(LISTED RECORDS begins)
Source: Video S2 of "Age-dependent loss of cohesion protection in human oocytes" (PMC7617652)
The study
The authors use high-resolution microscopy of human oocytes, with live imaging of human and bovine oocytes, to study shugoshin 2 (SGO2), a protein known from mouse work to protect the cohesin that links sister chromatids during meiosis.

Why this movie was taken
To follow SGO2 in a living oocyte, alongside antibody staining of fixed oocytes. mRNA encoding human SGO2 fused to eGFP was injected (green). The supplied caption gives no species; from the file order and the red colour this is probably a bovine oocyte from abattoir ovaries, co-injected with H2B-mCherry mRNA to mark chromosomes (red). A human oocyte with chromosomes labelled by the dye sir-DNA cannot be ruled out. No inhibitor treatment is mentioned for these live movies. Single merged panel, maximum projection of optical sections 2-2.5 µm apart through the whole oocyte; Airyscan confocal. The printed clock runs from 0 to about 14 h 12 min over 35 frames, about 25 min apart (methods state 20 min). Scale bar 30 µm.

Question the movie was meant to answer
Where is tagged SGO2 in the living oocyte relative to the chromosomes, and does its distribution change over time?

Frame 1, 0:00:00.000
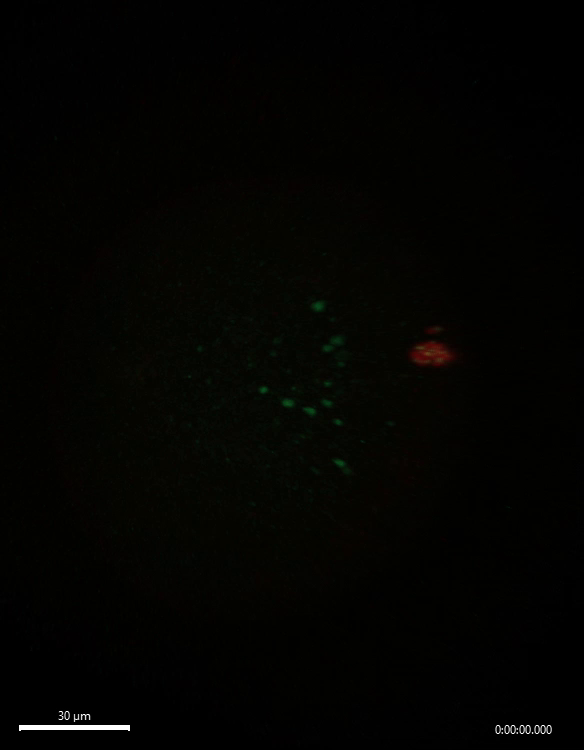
The system is a mammalian oocyte, probably bovine, carrying its chromosomes through meiosis. Cohesin rings hold sister chromatids together, and separase opens them in two steps: along the arms at anaphase I, then at the centromeres at anaphase II. In mouse, SGO2 recruits the phosphatase PP2A, which keeps centromeric cohesin dephosphorylated and so resistant to separase in the first division. The movie asks where human SGO2-eGFP sits relative to chromosomes marked by H2B-mCherry (or possibly sir-DNA), and whether it stays there.

The chromosomes are already condensed and gathered into a compact mass about 12 µm across, off-centre and apparently near the cortex. This fits a late prometaphase or metaphase plate, probably of meiosis I, although the spindle is unlabelled and the stage is unproven. A smaller chromatin body lies just beside the mass, perhaps an unaligned chromosome.

SGO2 forms small discrete foci within the chromosome mass rather than coating it evenly, as expected for protein concentrated at centromeres or kinetochores, though projection cannot resolve individual sites. Larger SGO2-eGFP-channel bodies, a few micrometres wide, are scattered through the cytoplasm without chromatin signal. They may be clusters of excess tagged protein or autofluorescent granules; their behaviour over time may help distinguish these.

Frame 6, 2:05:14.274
(LISTED RECORDS ends)
# WHAT YOU NEED TO DO
Please reproduce the records above exactly, omitting every picture.

# RESULT FOR THIS TASK
Source: Video S2 of "Age-dependent loss of cohesion protection in human oocytes" (PMC7617652)
The study
The authors use high-resolution microscopy of human oocytes, with live imaging of human and bovine oocytes, to study shugoshin 2 (SGO2), a protein known from mouse work to protect the cohesin that links sister chromatids during meiosis.

Why this movie was taken
To follow SGO2 in a living oocyte, alongside antibody staining of fixed oocytes. mRNA encoding human SGO2 fused to eGFP was injected (green). The supplied caption gives no species; from the file order and the red colour this is probably a bovine oocyte from abattoir ovaries, co-injected with H2B-mCherry mRNA to mark chromosomes (red). A human oocyte with chromosomes labelled by the dye sir-DNA cannot be ruled out. No inhibitor treatment is mentioned for these live movies. Single merged panel, maximum projection of optical sections 2-2.5 µm apart through the whole oocyte; Airyscan confocal. The printed clock runs from 0 to about 14 h 12 min over 35 frames, about 25 min apart (methods state 20 min). Scale bar 30 µm.

Question the movie was meant to answer
Where is tagged SGO2 in the living oocyte relative to the chromosomes, and does its distribution change over time?

Frame 1, 0:00:00.000
The system is a mammalian oocyte, probably bovine, carrying its chromosomes through meiosis. Cohesin rings hold sister chromatids together, and separase opens them in two steps: along the arms at anaphase I, then at the centromeres at anaphase II. In mouse, SGO2 recruits the phosphatase PP2A, which keeps centromeric cohesin dephosphorylated and so resistant to separase in the first division. The movie asks where human SGO2-eGFP sits relative to chromosomes marked by H2B-mCherry (or possibly sir-DNA), and whether it stays there.

The chromosomes are already condensed and gathered into a compact mass about 12 µm across, off-centre and apparently near the cortex. This fits a late prometaphase or metaphase plate, probably of meiosis I, although the spindle is unlabelled and the stage is unproven. A smaller chromatin body lies just beside the mass, perhaps an unaligned chromosome.

SGO2 forms small discrete foci within the chromosome mass rather than coating it evenly, as expected for protein concentrated at centromeres or kinetochores, though projection cannot resolve individual sites. Larger SGO2-eGFP-channel bodies, a few micrometres wide, are scattered through the cytoplasm without chromatin signal. They may be clusters of excess tagged protein or autofluorescent granules; their behaviour over time may help distinguish these.

Frame 6, 2:05:14.274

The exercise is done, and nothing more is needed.